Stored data
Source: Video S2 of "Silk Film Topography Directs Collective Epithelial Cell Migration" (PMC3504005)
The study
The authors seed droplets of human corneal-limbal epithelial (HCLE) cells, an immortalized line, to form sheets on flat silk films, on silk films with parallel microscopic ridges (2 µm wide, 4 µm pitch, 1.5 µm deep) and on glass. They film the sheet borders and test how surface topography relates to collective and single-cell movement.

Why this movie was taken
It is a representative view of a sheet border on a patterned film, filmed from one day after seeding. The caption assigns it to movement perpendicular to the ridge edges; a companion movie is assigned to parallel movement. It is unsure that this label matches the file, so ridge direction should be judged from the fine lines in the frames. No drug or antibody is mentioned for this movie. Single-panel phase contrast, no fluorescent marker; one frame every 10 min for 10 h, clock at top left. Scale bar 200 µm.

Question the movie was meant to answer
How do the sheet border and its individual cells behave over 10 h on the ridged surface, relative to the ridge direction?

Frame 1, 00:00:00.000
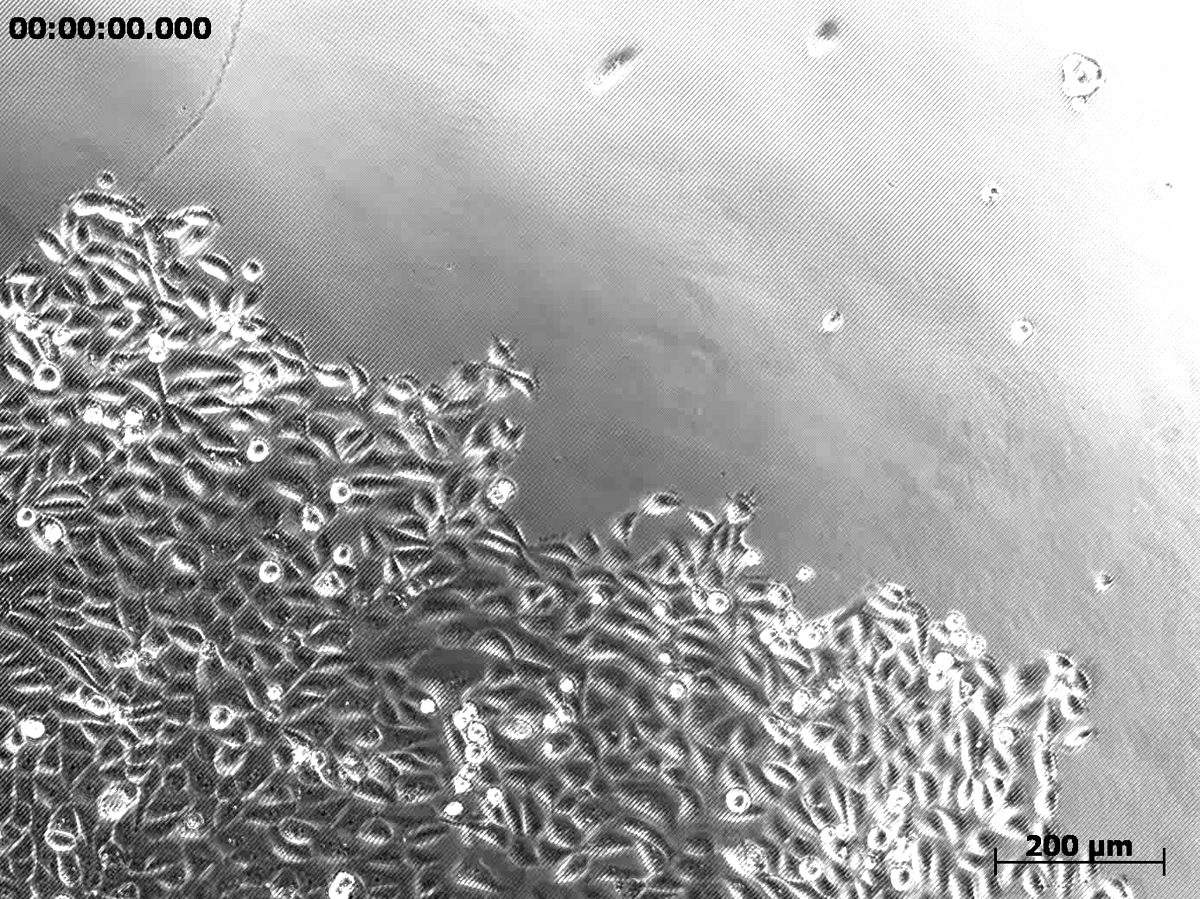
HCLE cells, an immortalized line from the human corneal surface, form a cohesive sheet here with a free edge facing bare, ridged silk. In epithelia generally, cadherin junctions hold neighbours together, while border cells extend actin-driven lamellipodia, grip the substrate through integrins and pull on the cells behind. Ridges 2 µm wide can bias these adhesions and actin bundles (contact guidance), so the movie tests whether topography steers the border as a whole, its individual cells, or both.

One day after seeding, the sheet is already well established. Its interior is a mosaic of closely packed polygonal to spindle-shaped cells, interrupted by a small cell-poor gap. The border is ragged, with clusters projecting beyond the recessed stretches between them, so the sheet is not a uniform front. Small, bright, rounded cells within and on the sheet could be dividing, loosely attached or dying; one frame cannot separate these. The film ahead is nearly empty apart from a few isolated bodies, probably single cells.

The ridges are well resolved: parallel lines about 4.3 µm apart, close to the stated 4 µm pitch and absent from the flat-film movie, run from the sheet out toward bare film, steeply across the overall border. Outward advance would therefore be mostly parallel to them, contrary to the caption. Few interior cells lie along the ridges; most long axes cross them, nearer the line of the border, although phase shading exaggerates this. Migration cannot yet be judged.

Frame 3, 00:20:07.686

→ **Exercise requirements**
The data above is to be printed exactly, all of it, except for the pictures.

→ **Exercise result**
Source: Video S2 of "Silk Film Topography Directs Collective Epithelial Cell Migration" (PMC3504005)
The study
The authors seed droplets of human corneal-limbal epithelial (HCLE) cells, an immortalized line, to form sheets on flat silk films, on silk films with parallel microscopic ridges (2 µm wide, 4 µm pitch, 1.5 µm deep) and on glass. They film the sheet borders and test how surface topography relates to collective and single-cell movement.

Why this movie was taken
It is a representative view of a sheet border on a patterned film, filmed from one day after seeding. The caption assigns it to movement perpendicular to the ridge edges; a companion movie is assigned to parallel movement. It is unsure that this label matches the file, so ridge direction should be judged from the fine lines in the frames. No drug or antibody is mentioned for this movie. Single-panel phase contrast, no fluorescent marker; one frame every 10 min for 10 h, clock at top left. Scale bar 200 µm.

Question the movie was meant to answer
How do the sheet border and its individual cells behave over 10 h on the ridged surface, relative to the ridge direction?

Frame 1, 00:00:00.000
HCLE cells, an immortalized line from the human corneal surface, form a cohesive sheet here with a free edge facing bare, ridged silk. In epithelia generally, cadherin junctions hold neighbours together, while border cells extend actin-driven lamellipodia, grip the substrate through integrins and pull on the cells behind. Ridges 2 µm wide can bias these adhesions and actin bundles (contact guidance), so the movie tests whether topography steers the border as a whole, its individual cells, or both.

One day after seeding, the sheet is already well established. Its interior is a mosaic of closely packed polygonal to spindle-shaped cells, interrupted by a small cell-poor gap. The border is ragged, with clusters projecting beyond the recessed stretches between them, so the sheet is not a uniform front. Small, bright, rounded cells within and on the sheet could be dividing, loosely attached or dying; one frame cannot separate these. The film ahead is nearly empty apart from a few isolated bodies, probably single cells.

The ridges are well resolved: parallel lines about 4.3 µm apart, close to the stated 4 µm pitch and absent from the flat-film movie, run from the sheet out toward bare film, steeply across the overall border. Outward advance would therefore be mostly parallel to them, contrary to the caption. Few interior cells lie along the ridges; most long axes cross them, nearer the line of the border, although phase shading exaggerates this. Migration cannot yet be judged.

Frame 3, 00:20:07.686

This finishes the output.